从生下沐昕昀之后,沐弘寅对沐昕昀几乎是视而不见,二十年来不闻不问。
这无非是向朝臣传达一个信号,中宫嫡子是不会成为继承人的,那些蠢蠢欲动想要站队的人,还是各自为营、安分守己的好。
可眼前这个沐弘寅,他和她从沐昕昀出生开始聊,聊那天的天象异常,聊沐昕昀这些年的成长,聊沐昕昀的喜好,聊沐昕昀修行的进展。
总之,只要与沐昕昀有关的,他什么都问,事无巨细。
这样的一问一答间,韶映欢从一开始生出疑虑,到后来已经可以肯定,眼前的人不可能是沐弘寅。
只是,这人毫不避讳地进入中宫,又对她、对沐昕昀如此熟悉,背后之人到底是谁?目的何在?而真正的沐弘寅此刻又在哪里?
韶映欢唯恐打草惊蛇,不得不强打起精神应对。
就这样一直聊到深夜。
见她眉眼间露出疲态,沐弘寅呵呵一笑,遂站起身来,“今日夜深,阿欢恐是乏了,不如早些歇息吧。”
韶映欢心下一喜,以为他终于要离开了,哪知他竟传人进来伺候他洗漱,他要在中宫留宿。
眼看他将衣物一件一件褪去,韶映欢心头如同擂鼓。
沐弘寅不是好丈夫却算得上是一个好皇帝,不仅仅是将朝堂治理得井井有条,在后宫的平衡上也颇有章法,这一点,韶映欢心中是肯定的。
自从她生下沐昕昀和他彻底摊牌之后,每个月的初一和十五,沐弘寅依旧会遵照祖制来中宫。

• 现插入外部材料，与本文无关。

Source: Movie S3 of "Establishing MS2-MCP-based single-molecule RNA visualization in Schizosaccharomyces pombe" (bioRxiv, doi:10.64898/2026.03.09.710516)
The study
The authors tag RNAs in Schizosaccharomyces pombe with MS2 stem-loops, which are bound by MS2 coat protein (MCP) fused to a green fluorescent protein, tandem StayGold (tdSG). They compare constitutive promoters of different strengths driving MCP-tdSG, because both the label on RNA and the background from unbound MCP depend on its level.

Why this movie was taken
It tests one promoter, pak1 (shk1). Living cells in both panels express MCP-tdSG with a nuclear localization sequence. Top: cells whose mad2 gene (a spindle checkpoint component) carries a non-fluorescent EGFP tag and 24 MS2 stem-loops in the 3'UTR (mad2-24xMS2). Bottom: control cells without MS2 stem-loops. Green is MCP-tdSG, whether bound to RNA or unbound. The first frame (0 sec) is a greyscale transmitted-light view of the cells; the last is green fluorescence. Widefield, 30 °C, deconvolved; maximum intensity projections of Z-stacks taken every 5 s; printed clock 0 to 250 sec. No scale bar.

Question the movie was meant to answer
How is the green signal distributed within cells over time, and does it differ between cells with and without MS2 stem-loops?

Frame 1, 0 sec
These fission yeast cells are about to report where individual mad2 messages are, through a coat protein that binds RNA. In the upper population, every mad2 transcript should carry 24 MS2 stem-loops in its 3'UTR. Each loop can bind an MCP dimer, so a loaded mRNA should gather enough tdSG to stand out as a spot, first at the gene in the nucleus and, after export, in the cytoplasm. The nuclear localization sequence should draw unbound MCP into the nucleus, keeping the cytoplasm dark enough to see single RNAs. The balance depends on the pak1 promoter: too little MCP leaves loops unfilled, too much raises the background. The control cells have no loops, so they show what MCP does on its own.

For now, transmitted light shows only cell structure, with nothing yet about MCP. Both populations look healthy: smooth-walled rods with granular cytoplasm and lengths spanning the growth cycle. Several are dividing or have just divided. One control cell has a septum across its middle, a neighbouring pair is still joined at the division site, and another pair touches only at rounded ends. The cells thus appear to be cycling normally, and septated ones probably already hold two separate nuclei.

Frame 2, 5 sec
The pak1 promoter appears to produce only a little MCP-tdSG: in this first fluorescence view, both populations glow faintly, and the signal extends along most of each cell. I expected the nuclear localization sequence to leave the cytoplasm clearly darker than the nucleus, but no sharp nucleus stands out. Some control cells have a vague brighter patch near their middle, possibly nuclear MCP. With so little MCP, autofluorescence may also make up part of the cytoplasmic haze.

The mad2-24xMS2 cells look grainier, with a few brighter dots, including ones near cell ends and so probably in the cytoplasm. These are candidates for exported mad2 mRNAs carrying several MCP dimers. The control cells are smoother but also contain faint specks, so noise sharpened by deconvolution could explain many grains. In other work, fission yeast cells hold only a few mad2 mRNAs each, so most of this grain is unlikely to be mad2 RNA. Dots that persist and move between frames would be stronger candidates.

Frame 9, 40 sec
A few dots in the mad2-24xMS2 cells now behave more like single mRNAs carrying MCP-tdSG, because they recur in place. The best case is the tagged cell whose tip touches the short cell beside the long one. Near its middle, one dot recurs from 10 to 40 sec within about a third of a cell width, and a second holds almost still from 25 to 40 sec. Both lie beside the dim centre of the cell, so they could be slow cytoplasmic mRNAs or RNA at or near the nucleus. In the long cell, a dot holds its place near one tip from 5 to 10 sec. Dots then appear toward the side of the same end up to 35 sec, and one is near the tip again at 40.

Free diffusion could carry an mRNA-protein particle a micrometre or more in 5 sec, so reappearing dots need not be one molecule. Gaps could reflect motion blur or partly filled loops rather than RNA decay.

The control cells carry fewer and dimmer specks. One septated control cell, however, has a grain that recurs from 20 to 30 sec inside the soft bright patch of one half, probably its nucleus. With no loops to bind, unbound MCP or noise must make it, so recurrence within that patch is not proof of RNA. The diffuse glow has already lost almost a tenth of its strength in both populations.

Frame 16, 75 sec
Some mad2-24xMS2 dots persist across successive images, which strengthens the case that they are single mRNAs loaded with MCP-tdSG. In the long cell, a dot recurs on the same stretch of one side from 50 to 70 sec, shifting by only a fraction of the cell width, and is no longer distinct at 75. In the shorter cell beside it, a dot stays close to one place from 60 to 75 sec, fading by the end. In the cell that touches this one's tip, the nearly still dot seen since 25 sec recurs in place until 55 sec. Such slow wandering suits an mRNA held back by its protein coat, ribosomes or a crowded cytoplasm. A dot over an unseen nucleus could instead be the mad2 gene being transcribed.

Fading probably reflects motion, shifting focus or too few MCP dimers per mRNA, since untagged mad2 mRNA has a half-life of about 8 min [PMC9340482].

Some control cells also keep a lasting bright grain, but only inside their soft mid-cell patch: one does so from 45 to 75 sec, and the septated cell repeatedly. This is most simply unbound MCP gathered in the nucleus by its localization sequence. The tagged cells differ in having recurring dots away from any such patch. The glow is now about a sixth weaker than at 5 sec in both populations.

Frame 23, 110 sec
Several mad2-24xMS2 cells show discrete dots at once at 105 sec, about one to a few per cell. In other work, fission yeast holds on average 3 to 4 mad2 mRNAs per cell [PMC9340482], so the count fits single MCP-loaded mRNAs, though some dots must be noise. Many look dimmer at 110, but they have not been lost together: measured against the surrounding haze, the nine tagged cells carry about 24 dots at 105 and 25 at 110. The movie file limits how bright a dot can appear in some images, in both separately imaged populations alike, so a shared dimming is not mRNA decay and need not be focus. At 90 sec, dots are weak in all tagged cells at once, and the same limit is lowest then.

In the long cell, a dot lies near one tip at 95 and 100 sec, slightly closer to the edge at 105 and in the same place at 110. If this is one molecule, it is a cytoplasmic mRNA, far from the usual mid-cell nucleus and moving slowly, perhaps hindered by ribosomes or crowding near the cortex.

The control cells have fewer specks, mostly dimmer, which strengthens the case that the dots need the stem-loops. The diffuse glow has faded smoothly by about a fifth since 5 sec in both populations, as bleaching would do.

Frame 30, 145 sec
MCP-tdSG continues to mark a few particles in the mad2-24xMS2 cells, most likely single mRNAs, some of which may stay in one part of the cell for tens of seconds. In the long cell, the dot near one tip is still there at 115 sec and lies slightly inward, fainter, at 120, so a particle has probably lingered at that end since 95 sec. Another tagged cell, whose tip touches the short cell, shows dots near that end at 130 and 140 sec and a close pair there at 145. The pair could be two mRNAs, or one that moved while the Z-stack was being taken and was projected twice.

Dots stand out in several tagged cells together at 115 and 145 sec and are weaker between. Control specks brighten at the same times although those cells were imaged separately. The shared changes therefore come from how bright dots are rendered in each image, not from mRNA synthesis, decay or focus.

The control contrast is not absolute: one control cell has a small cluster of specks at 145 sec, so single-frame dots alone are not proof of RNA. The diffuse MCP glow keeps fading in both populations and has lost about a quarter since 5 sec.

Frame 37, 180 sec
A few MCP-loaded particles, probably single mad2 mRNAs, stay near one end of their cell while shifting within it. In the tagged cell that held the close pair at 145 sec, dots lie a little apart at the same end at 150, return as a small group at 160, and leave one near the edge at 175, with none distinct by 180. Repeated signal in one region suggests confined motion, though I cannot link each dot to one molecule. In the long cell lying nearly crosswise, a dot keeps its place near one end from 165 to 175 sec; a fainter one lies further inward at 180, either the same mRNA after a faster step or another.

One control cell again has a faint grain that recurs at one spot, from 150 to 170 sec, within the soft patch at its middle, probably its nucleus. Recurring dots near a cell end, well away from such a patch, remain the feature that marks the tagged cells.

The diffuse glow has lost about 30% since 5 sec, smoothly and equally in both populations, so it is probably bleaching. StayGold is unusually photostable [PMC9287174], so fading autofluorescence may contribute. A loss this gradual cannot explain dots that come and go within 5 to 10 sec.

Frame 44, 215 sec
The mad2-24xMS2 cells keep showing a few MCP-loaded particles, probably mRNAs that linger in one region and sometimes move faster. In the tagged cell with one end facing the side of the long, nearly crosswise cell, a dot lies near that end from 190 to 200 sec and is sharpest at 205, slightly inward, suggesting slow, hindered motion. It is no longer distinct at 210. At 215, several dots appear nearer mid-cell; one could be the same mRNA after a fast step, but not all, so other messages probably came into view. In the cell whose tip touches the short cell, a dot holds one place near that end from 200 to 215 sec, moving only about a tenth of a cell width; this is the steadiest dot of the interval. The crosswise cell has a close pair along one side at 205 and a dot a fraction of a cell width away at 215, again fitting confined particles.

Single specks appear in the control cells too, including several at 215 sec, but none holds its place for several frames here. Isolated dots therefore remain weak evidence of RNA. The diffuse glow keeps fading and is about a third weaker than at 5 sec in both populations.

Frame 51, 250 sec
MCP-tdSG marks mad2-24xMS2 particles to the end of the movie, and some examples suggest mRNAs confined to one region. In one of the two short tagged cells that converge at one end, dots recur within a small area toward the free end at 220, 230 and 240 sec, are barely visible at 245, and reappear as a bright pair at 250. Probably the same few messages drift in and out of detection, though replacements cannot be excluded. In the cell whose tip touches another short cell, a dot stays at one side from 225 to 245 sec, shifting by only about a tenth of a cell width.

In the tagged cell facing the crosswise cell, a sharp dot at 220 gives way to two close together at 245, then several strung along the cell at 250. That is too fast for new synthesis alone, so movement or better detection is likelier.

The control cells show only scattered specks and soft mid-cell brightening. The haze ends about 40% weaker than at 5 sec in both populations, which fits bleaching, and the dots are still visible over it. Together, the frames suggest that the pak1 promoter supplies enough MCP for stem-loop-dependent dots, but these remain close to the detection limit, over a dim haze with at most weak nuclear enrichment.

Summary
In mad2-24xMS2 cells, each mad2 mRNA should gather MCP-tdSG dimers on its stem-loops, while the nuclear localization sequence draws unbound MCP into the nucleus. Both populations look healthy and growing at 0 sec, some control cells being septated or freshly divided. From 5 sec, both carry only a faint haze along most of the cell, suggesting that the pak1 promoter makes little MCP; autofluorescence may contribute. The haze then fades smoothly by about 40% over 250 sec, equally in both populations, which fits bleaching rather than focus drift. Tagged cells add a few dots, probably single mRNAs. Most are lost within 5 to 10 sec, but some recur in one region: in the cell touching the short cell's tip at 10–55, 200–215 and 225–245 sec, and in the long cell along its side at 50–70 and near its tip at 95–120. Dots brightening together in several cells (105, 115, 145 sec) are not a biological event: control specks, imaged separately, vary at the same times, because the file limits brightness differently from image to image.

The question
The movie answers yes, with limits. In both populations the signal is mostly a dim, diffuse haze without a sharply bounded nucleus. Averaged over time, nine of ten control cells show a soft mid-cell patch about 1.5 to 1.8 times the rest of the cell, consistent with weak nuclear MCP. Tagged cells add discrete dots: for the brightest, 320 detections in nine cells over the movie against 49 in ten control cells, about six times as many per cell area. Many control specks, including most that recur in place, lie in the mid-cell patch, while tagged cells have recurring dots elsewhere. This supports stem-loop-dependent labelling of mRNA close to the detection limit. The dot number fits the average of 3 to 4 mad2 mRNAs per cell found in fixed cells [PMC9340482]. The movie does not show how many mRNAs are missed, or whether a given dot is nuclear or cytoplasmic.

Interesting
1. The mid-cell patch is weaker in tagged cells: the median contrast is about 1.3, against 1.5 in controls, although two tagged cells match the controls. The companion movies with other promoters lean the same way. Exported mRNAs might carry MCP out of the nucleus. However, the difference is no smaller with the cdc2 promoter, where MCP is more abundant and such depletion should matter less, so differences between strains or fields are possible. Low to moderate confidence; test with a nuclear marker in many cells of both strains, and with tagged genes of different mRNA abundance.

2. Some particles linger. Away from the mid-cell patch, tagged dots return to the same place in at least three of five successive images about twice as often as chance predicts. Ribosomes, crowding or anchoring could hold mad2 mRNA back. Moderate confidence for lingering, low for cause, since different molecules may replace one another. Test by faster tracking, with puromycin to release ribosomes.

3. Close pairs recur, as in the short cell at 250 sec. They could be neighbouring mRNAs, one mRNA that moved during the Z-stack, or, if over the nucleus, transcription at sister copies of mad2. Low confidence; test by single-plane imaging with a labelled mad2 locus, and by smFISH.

刚开始,他们甚至都没有交谈,等到子时一过,他便会起身回他自己的寝宫。
后来,时间一长,他们慢慢找到了真正的君臣相处模式。
之后,他们一个主内一个主外,一个唱红脸一个唱白脸,倒是配合得十分默契。
关系缓和后,沐弘寅也曾想要修补二人的夫妻情意,却在夫妻之事上被她一再推开。
堂堂帝王颜面,岂容她一再推拒,那之后,他们便只有夫妻之名,再未行过夫妻之实。
眼前这个人,他褪去了外衫,走到床边,看着仍站在堂中的她,眼中有明显的欲.火,甚至还有一丝按压不住地兴奋,“阿欢为何还不更衣?”